Abstract
The current web APIs are end-user centric as they mostly focus on the end results. In this paper, we break this paradigm for one class of scientific workflow problems —machine translation, by designing an API that caters not only to the end users but also allows researchers to find bugs in their systems by exposing the ability to programmatically manipulate the results. Moreover, it follows an easy to replicate workflow based mechanism, which is built on the concept of microservices.
Keywords
You have full access to this open access chapter, Download conference paper PDF
1 Introduction
Machine translation (MT) systems are one of the scientific workflows which are extensively used by the researchers and industry; and they comprise of multiple components such as NER Engine, Lexical Transfer, Transliteration, etc. However, the existing systems follow a monolithic design that are not only static in nature but are difficult to debug.

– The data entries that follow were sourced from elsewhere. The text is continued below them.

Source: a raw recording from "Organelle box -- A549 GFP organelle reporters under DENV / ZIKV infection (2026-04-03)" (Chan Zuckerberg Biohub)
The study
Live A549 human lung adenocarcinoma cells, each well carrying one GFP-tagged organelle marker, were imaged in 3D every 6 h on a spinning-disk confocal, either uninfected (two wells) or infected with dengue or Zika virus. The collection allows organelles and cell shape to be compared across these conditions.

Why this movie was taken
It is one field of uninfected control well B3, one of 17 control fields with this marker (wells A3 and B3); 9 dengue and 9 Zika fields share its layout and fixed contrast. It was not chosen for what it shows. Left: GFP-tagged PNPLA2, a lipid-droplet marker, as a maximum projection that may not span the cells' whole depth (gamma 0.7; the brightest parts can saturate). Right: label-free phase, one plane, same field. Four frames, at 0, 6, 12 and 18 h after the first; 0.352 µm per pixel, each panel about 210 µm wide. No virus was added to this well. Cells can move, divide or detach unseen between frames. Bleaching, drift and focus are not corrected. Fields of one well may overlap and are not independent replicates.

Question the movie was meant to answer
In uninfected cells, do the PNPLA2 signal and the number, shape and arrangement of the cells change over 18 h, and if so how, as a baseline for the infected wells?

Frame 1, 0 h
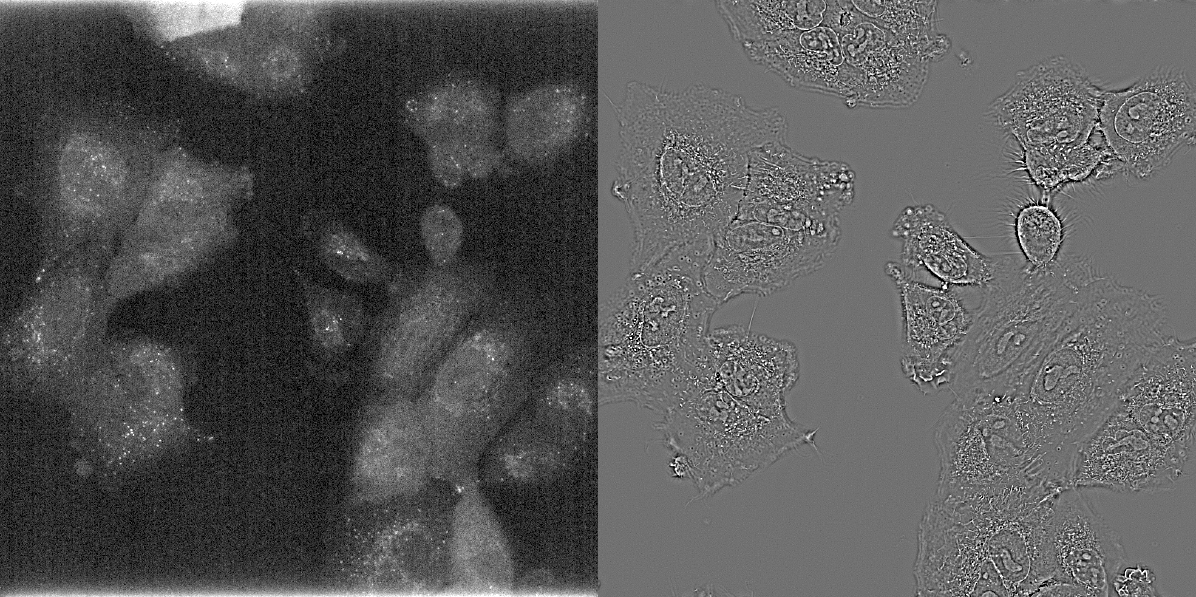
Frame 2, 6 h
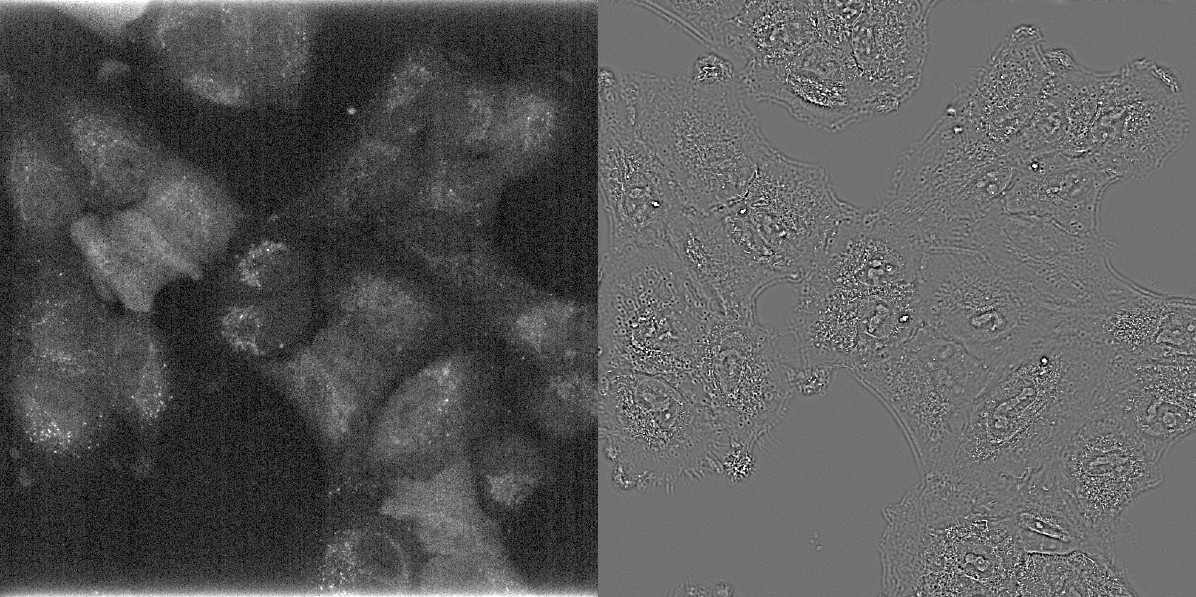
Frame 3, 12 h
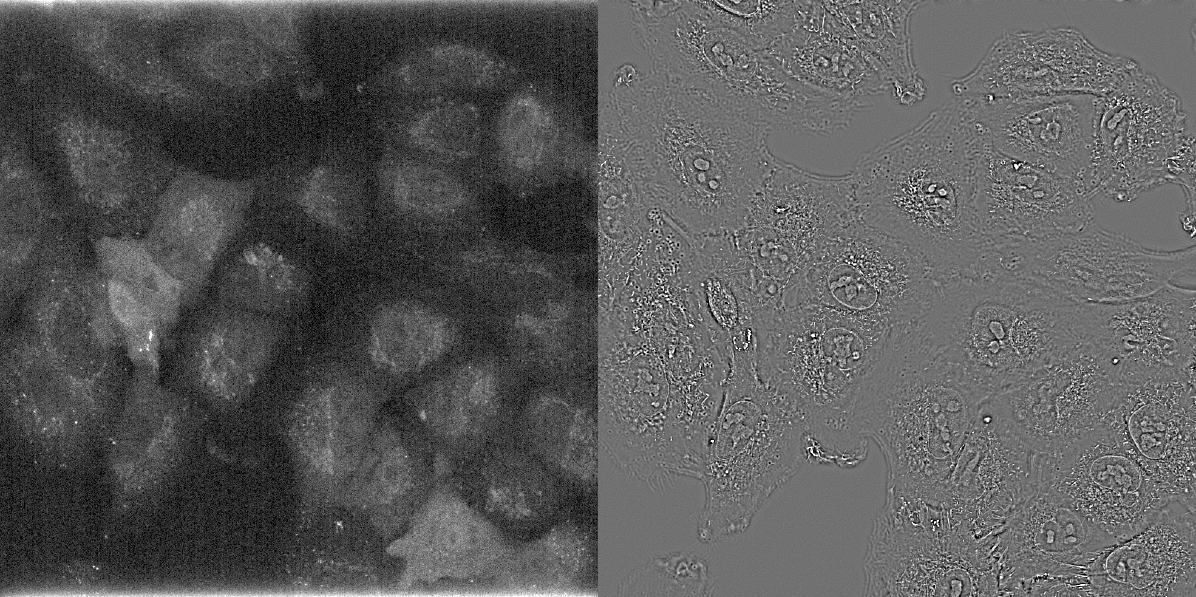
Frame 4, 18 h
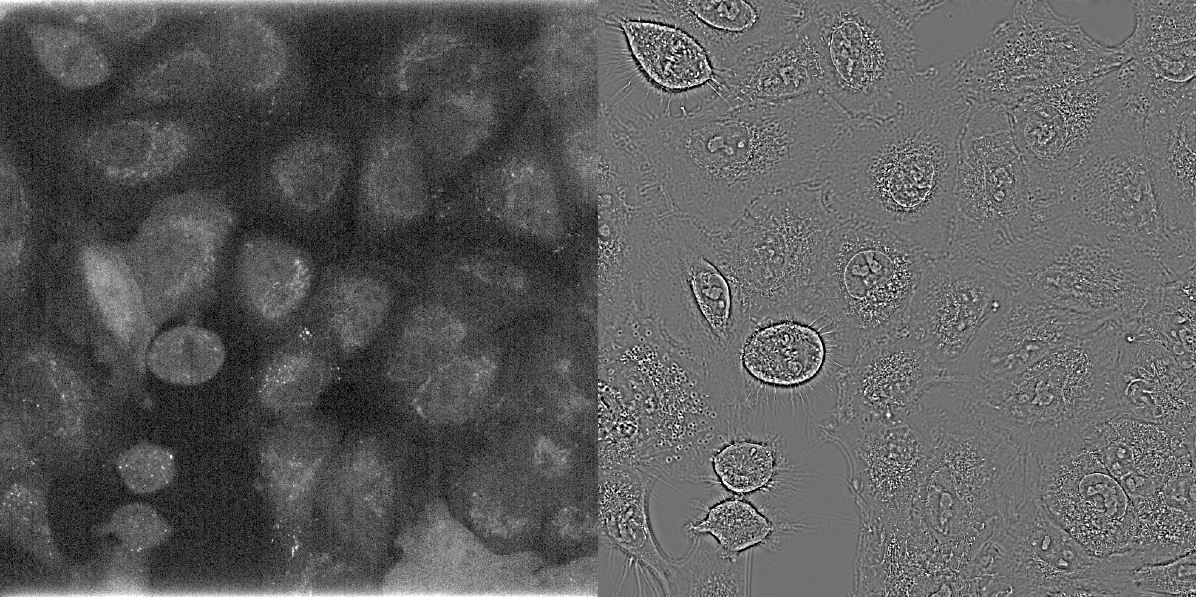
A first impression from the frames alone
Bright PNPLA2 puncta thin out in untreated cells while the diffuse pool holds. Frames show: bright puncta per cell-covered area fall by more than half, mainly by 12 h, while diffuse GFP stays level and the surviving lower-left puncta stay bright. Three other control fields also fall in density, less steeply, though in one the total number does not. Established: PNPLA2 exchanges between droplets and cytoplasm/ER, and droplet stores depend on feeding state and growth. Inference: growing cells consume stored lipid, or the enzyme leaves intact droplets. An uncorrected baseline drift could be mistaken for virus-driven lipid loss in the infected wells.

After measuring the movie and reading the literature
Lipase spots grow sparser as control cells multiply
In uninfected lung cancer cells the bright spots of a fat-droplet enzyme become about half as dense over 18 hours, mostly because the field fills with cells faster than spots are added and partly because the spots look slightly less sharp, and nothing here shows that fat is being consumed.

The tests that would decide the cause, a neutral-lipid dye in full-depth stacks and lipase inhibition, cannot be run on these projections. What follows separates what is seen from what is guessed.

PNPLA2 (ATGL) is the main lipase of lipid droplets. The first reader saw its bright spots thin out in untreated A549 cells while the diffuse glow held. That is right. Spot density falls from 10.5 to 5.0 per 1000 um2 by 12 h and stays there, a ratio of about 0.5 with an interval well below 1. Diffuse GFP is level, injected spots are recovered equally, and spots left in the lower left keep their contrast.

Half of this fall, on a log scale, is simply more cell-covered area: 59% rising to 86% of the field, while total spots fall only from 276 to 199. Cells are more numerous rather than flatter, by a rough count of nuclei. About a fifth is sharpness: spots widen slightly, and blurring the first frame to the same width removes 14% of them. About a quarter remains as a fall in total spots. So the projection contributes but does not produce the effect alone; two controls keep their spot width and still fall by point estimate.

Density drops in 3 of 3 other controls, but only one of them clearly. Spots per nucleus fall in 4 of 4 controls by rough, unblinded counts. One control shows a 36% net loss of spots after blur matching, while another gains spots. Cells therefore carry fewer visible fine spots as the field fills in, but whether they burn droplets, fail to make new ones, merge them or lose the label is untested. Phase granules, which coincide with GFP spots, are level in this field and denser in the five others at 18 h. That leans against lipid loss, weakly: granules are unspecific, from one plane, and the stricter counts in this movie dip at 6 and 12 h. Coarser GFP structures do not decline either.

The dengue and Zika fields fall by similar factors, 0.58 and 0.52. This supports the reader's practical warning that a fall in PNPLA2 spots cannot be credited to virus without this baseline. One field per virus does not test for a viral effect.

No paper was found for the dataset. The nearest opened work shows that A549 droplets support growth; another shows that A549 lipid metabolism shifts with culture time and density. Only the live PNPLA2 baseline is left as new: a useful caution, modest biology.

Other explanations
1. Stored lipid consumed by growing cells, a net loss (about 18%). For: spots per nucleus fall in 4 of 4 controls by rough count; net spot loss in A3_4 survives blur matching. Against: total spots rise in A3_3; low-threshold phase granules, which coincide with GFP spots, do not thin by 18 h in 6 of 6 movies. Granules are unspecific and one plane, and in main stricter granule counts do dip (45 to 33 at 12 h, 40 at 18 h).
2. The enzyme leaves intact droplets (about 10%). For: diffuse GFP holds, granules remain. Against: nothing direct; the diffuse pool is too large for its level to be a test.
3. Focus, projection depth or taller cells alone (about 8%). For: width rises in main, A3_4, dengue and Zika at 18 h; only fine spots are lost in main. Against: matched blur explains about a fifth of the log fall in main and almost none in B3_6 and A3_3.
4. Fine spots merging into larger structures (about 3%). For: coarse counts rise in main (85 to 121). Against: coarse counts have a large dark-spot background and cells rose too.
5. Bleaching alone (about 1%). Diffuse GFP at 18 h is at or above the start in 4 of 4 controls, with dips at 6-12 h in main and 6 h in A3_3. It falls in the Zika field (175 to 134).
Virus cannot cause it in the control wells.

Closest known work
Nearest opened: PMC9604479 (passages). A549 cells hold lipid droplets in ordinary medium, and depleting them with DGAT inhibitors slows growth. Same line; fixed Oil Red O, no untreated 18 h course seen in the passages, no PNPLA2 imaging. What is left as new is only the live 18 h PNPLA2 spot baseline.
PMC13116223 (opened, passages): A549 lipid metabolism changes with culture time and density, which it says are tied together. Same line and same confound; days to 25 days, secretion and phospholipids.
PMC3669214 (opened, passages): PNPLA-family proteins have droplet and cytoplasmic pools; GFP-ATGL associates with droplets. HeLa, oleate, fixed.
PMC11721518 (opened, passages): GFP-ATGL on droplets in fed and starved U2OS cells depends on DFCP1. Knockout after oleate loading.
PMC6989686 (opened, passages): ATGL moves onto droplets on fasting signals through PEX5. Opposite direction, mainly adipocytes and worms.
PMC11166935 (abstract only): label-free droplets in SARS-CoV-2 infection.

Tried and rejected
Noise or background hiding spots: flat injection recovery. False positives: dark spots 8-21 against 192-297 in main; less clean in A3_4 (72-95 against 272-429). Mask choice: three thresholds give the same ratios. Spots vanishing as colony edges close: density at 0 h is lowest within 12 um of free space. Blur as the whole cause: matched-blur simulation, noise restored, eight repeats per level. Spreading as the whole dilution term: dropped after area per nucleus came out about constant. Gaussian fits of the 60 brightest spots failed in several frames and were replaced by fixed-contrast stacks. GFP spots not being cell granules: local phase peak at spots, cross-correlation 0.08-0.19 at 0-1 px offset in 4 controls. Not possible: 3D focus scoring, tracking through 6 h gaps, all 17 control fields.

We introduce a service-oriented architecture (SOA) for building scalable, distributed MT systems using composable distributed objects— microservices hosted in easily deployable containers. Our approach exposes components in these workflows through a simple API allowing the end users to easily construct and experiment with new systems. Our architecture builds on the approaches AnnoMarket [3], LetsMT! [5], and NLPCurator [8] by exposing microservices that not only allow access to intermediate results within a workflow, but also allow their modification. Moreover, our approach does not restrict microservices to a specific set of tools as they can be dynamically added at any point of time, during MT’s life-cycle. Besides this, our proposed is not only limited to MT workflows, but can be easily adopted to any generic workflow.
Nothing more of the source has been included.